Surrounded by music from childhood, Caitlin was very familiar with classic bands like Fleetwood Mac and Creedence Clearwater Revival. Around twelve years old is when she began to find her own musical tastes, appreciating the more alternative end of pop music; namely The Veronicas, Avril Lavigne, and Fall Out Boy. With a virtual air of fascination, Caitlin adds “It was when I saw Paramore’s live DVD that I was truly hooked on alternative.”
Seeing Paramore’s vocalist Hayley Williams going for it via the Final Riot DVD, Caitlin says she realised that “girls could rock out”, and she decided then and there that she wanted to become a rock musician. “Before I saw the DVD, I’d only really heard rock music with men at the front, so I think I was just really blown away that girls could really rock out like that.”
While this realisation was sparked courtesy of Paramore, Caitlin doesn’t feel that the music she creates with Eat Your Heart Out is directly influenced by the Nashville band. Though she feels that her technique as a vocalist is in part due to Hayley Williams’ singing. “It definitely inspired me when we first started to try and be a better vocalist and push my voice outside the realm of straight up pop.”

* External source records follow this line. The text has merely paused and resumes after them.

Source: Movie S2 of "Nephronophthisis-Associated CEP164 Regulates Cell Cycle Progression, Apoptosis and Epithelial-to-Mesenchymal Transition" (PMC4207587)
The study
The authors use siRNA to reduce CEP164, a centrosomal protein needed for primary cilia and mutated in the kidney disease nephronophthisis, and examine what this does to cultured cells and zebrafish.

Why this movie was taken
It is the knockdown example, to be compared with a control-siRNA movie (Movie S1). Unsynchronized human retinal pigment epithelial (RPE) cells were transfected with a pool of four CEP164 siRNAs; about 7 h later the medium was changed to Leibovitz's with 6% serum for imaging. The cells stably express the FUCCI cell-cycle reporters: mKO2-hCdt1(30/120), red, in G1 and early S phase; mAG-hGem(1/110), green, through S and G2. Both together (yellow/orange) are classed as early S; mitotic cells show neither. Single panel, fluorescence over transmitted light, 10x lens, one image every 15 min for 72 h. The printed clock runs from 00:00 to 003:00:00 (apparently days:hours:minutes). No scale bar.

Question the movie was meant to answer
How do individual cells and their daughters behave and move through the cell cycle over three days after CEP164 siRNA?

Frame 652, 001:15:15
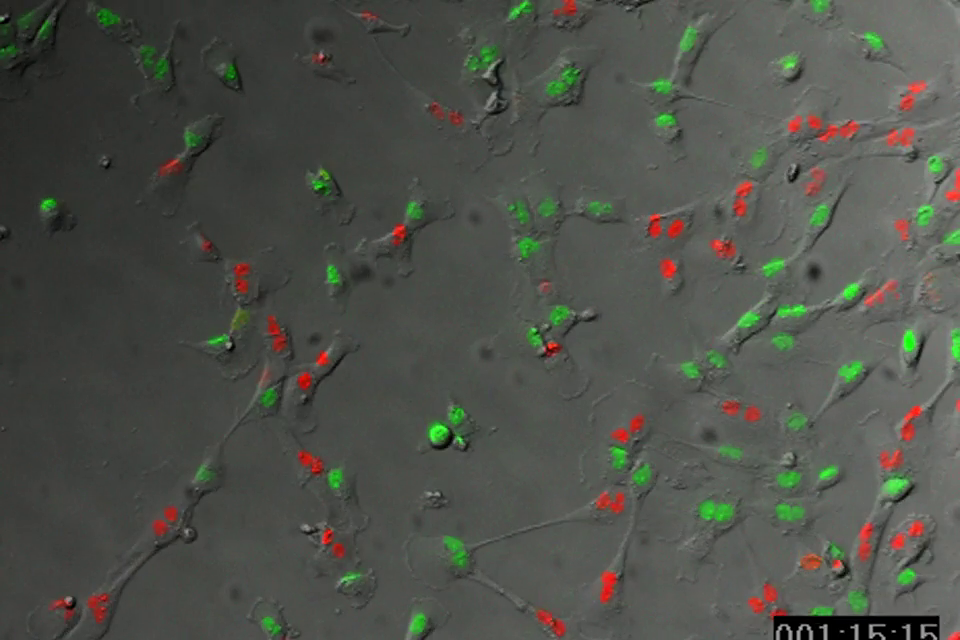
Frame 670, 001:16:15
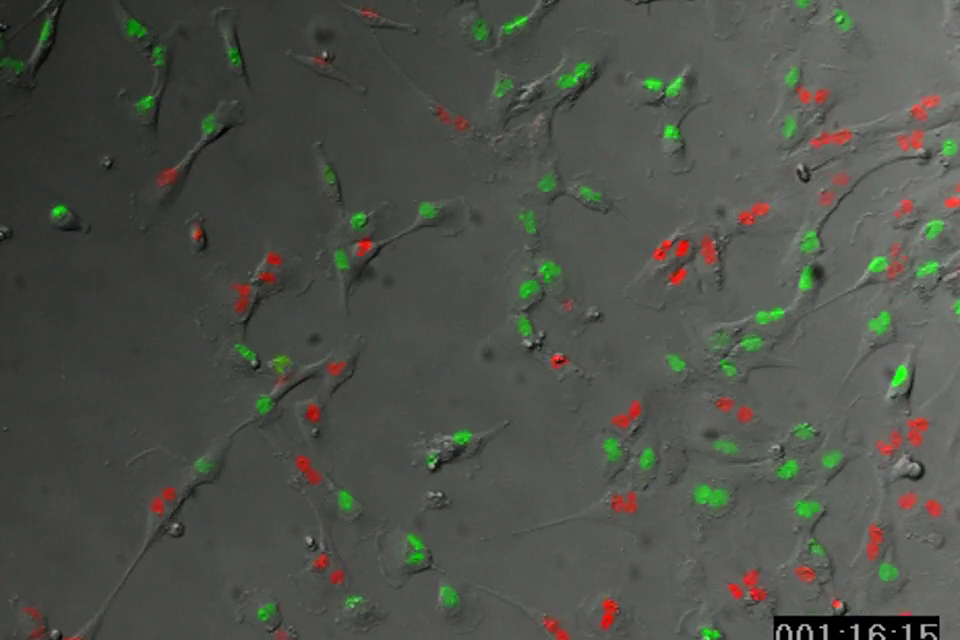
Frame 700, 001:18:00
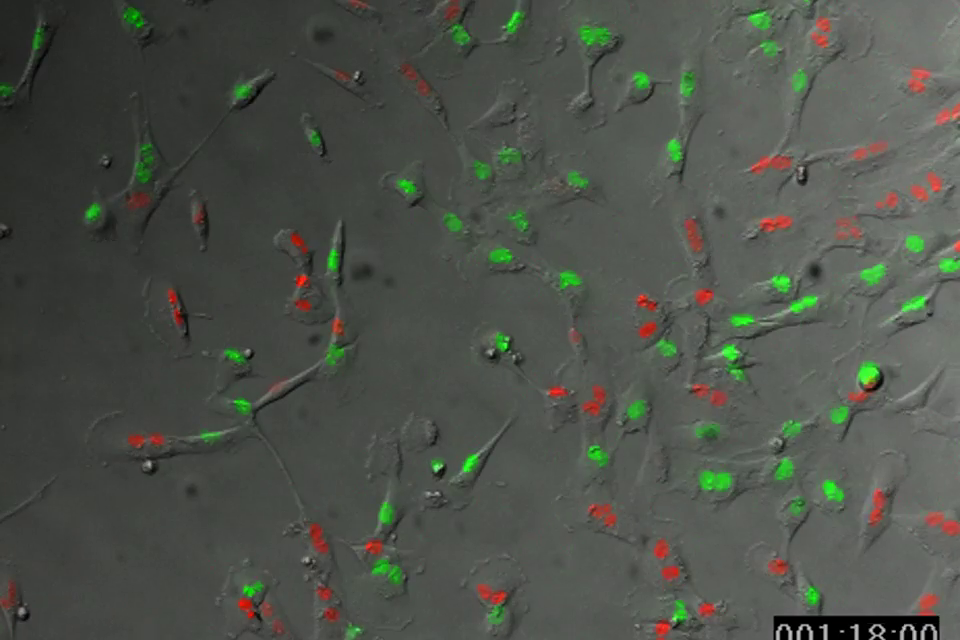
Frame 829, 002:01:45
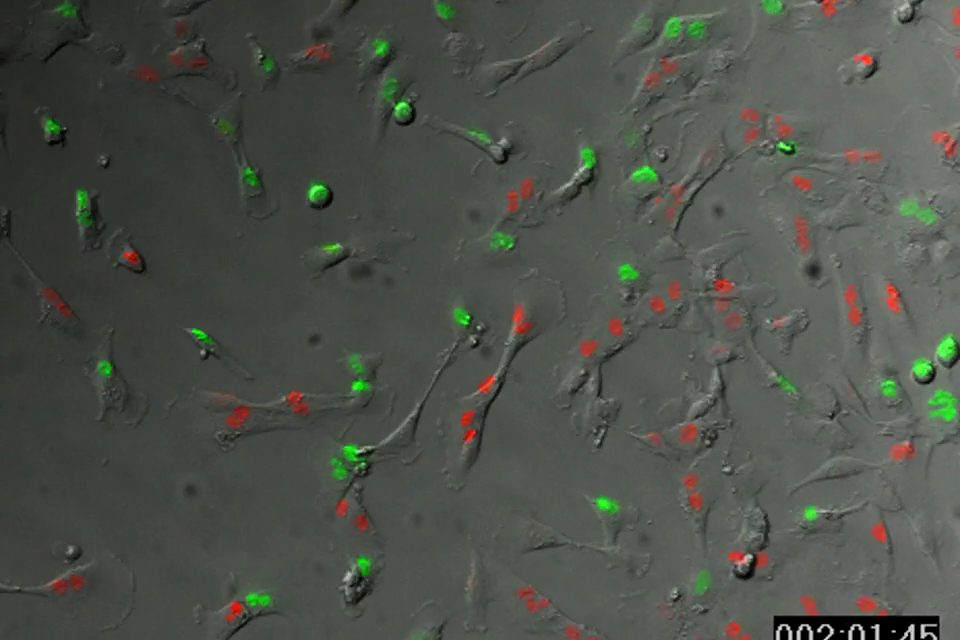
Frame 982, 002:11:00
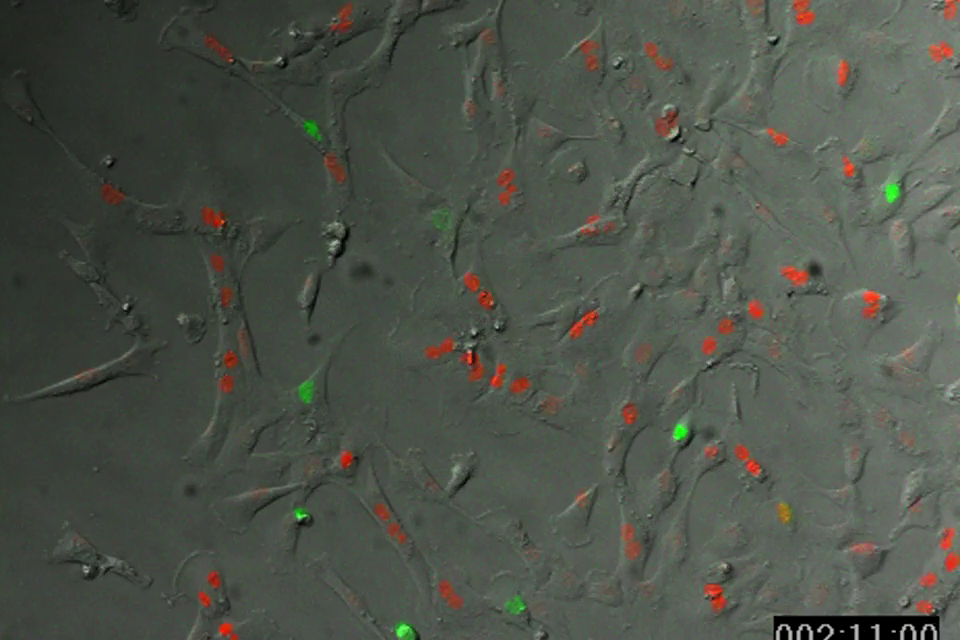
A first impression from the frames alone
Some cells may lose geminin slowly while flat, without rounding or dividing. In divisions I followed, geminin disappeared from a round cell within about one imaging interval. Here a likely single geminin-positive pair is bright at about 47 h, dimmer than its neighbours at 49-50 h and very faint at 51.5 h. It looks flat at each sampled time, and a nearby cell stays bright in geminin. A dim geminin patch in upper mid-field also fades between about 57.5 and 60 h. Slow loss in a flat interphase cell would fit early APC/C-Cdh1 activation in G2 (mitotic bypass), which is known after DNA damage through p53-p21. It would mean that the fall from more than fifty geminin-positive cells to about four is not all due to division. The link between sheets is my inference; defocus, thinning of the cell or an unsampled mitosis could also explain it.

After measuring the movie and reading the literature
Some knockdown cells leave G2 without dividing
In this one CEP164-siRNA movie, 12 cells, two of them with two nuclei, slowly lost their S/G2 marker over about one to five hours while staying flat, whereas about 38 clearly dividing cells rounded up and lost it within about 15-60 minutes.

What cannot be tested here comes first: the movie has no DNA, cyclin, p21 or p53 marker and no rescue, there is one field per condition, and the control also shows the behaviour. The claim is therefore about what 12 cells do, not why.

A cell that has copied its DNA normally keeps geminin until it divides. Most cells here do so: they round up still green, cleave, and lose the green within about one 15-min image. The first reader suspected that a few lose it differently. They do. The pair near x930,y215 is one flat cell with two nuclei; every image from frame 819 to 869 shows both dimming without rounding. The second candidate is two neighbouring flat cells fading at about 54-60 h. In all there are 12 unambiguous cells, two of them binucleate, against about 38 clear mitoses. Their fall from 80% to 20% took a median 2.1 h (0.75-5) against 0.25 h (0.25-1) in 30 mitoses (p=3e-7), while neighbours kept 0.85-1.14 of their brightness. Not everything fits: one flat cell took only 0.75 h, another had mitosis-like contrast, and late-peak brightness was lower in flat cells, although earlier brightness did not differ significantly.

The best explanation is mitotic bypass: the APC/C switches on in interphase and the cell leaves G2 undivided. RPE1 FUCCI cells show this contrast after DNA damage (about 30 min vs over 4 h), and similarly under cyclin E replication stress. The source reports more gammaH2AX and 53BP1 foci after knockdown, so damage is plausible, but loss of growth signalling can do the same.

Is CEP164 the cause? Viewing all 259 abrupt control ends gave about 220 mitoses against 8-11 flat losses, 4-5% against 24%. One identical automatic rule gives a smaller excess: 9 vs 48-67 in knockdown and 11 vs 275-282 in control, odds ratio 3.4-4.7, p=0.002-0.01. The sparser early control had none among about 38 mitoses, so low density alone is an unlikely cause. With one field each this stays suggestive. Most of the fall in green cells is still due to division.

The paper does not report or plot this. It defines mitosis as colourless and gives M 7-11 h, although rounded cells here are green and brief; bypassed cells could be scored as M, or as apoptotic through "lacking fluorescence". The phenomenon is known; only its occurrence after CEP164 siRNA appears unreported. Next: H2B and p21 reporters, individual siRNAs, rescue, matched density, and DNA content of flat colourless cells.

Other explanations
Unsampled mitosis: every 15-min image is present and 12 of 12 stay flat by eye; 30 of 30 measured mitoses drop within 1 h. 3%; 635 and 706 are the weakest cases.
Defocus, gain or bleaching: neighbours 0.85-1.14. 3% in knockdown; more of a concern in the control, where frame gain swings widely.
Cell thinning: may add to dimming, cannot easily take nuclei to zero. 2%.
Dying cells: cells stay spread; two followed longer did not visibly die. 3%.
Growth-signal or CDK4/6 loss in S/G2: known to make cells, RPE-1 included, leave without dividing. Not excluded; 30% as trigger. Crowding alone does not explain the difference: the confluent control has the lower rate and the knockdown field is sparser.
Tetraploid/binucleate state as trigger: only 2 of 12 are binucleate and their origin was not seen. 15% as contributor.
siRNA off-target or transfection stress: one pool in one movie; untestable here.

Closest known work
Nearest opened: PMC12316910, RPE1 FUCCI, geminin lost in about 30 min in mitosis but over 4 h after G2 DNA damage or Nutlin, p53/p21 dependent. Same: cell type, reporter type, kinetic contrast. Left as new: that it can be seen after CEP164 siRNA, in 12 cells, and that binucleate cells are among them.
PMC7619399 (opened): cyclin E stress, RPE1 and U2OS, slow geminin loss (half-time about 4 h), H2B marker proving no mitosis. Differs in trigger.
PMC10338338 (opened): mitogen or CDK4/6 loss makes post-restriction cells leave without dividing. Alternative trigger.
PMC5418196, PMC6156224 (abstracts only): G2 exit after damage.
PMC4803050 (abstract only): polyploidy in Fan1-defective kidney; no live imaging.
No paper on mitotic bypass after CEP164 loss was found in the searches.

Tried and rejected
Automatic slow/abrupt split alone: tracker breaks, and mitoses 669 and 721 were caught, so counted cases were inspected as strips.
Following cells back to red: reporter too faint, cells too crowded.
Origin of binucleate cells: not seen.
A first control rate from a 60-end sample, replaced by viewing all 259 ends.
Contrast-threshold classifier: the knockdown count depends on threshold (48-67 rounded for cut-offs 24-20; 32 at 26), so only the weaker, conservative odds ratios are used.
Tracks 311 and 770 dropped as ambiguous.

Seeing Eat Your Heart Out in person is an experience of real connection and enthusiasm for the music. The band keep energy high throughout their set and Caitlin’s stage presence is one of free movement and bounciness. She gives a nod to Paramore when it comes to live shows too, saying “I think a band like Paramore show that you can put on an incredible show without the use of big gimmicks or heavy use of backing tracks, which is something we really push for in a live setting.”
When asked about a Paramore release that most inspired her, Caitlin refers to the 2009 release brand new eyes, saying “it’s just an incredible album all around, lyrics and musicianship are on point the whole way through.”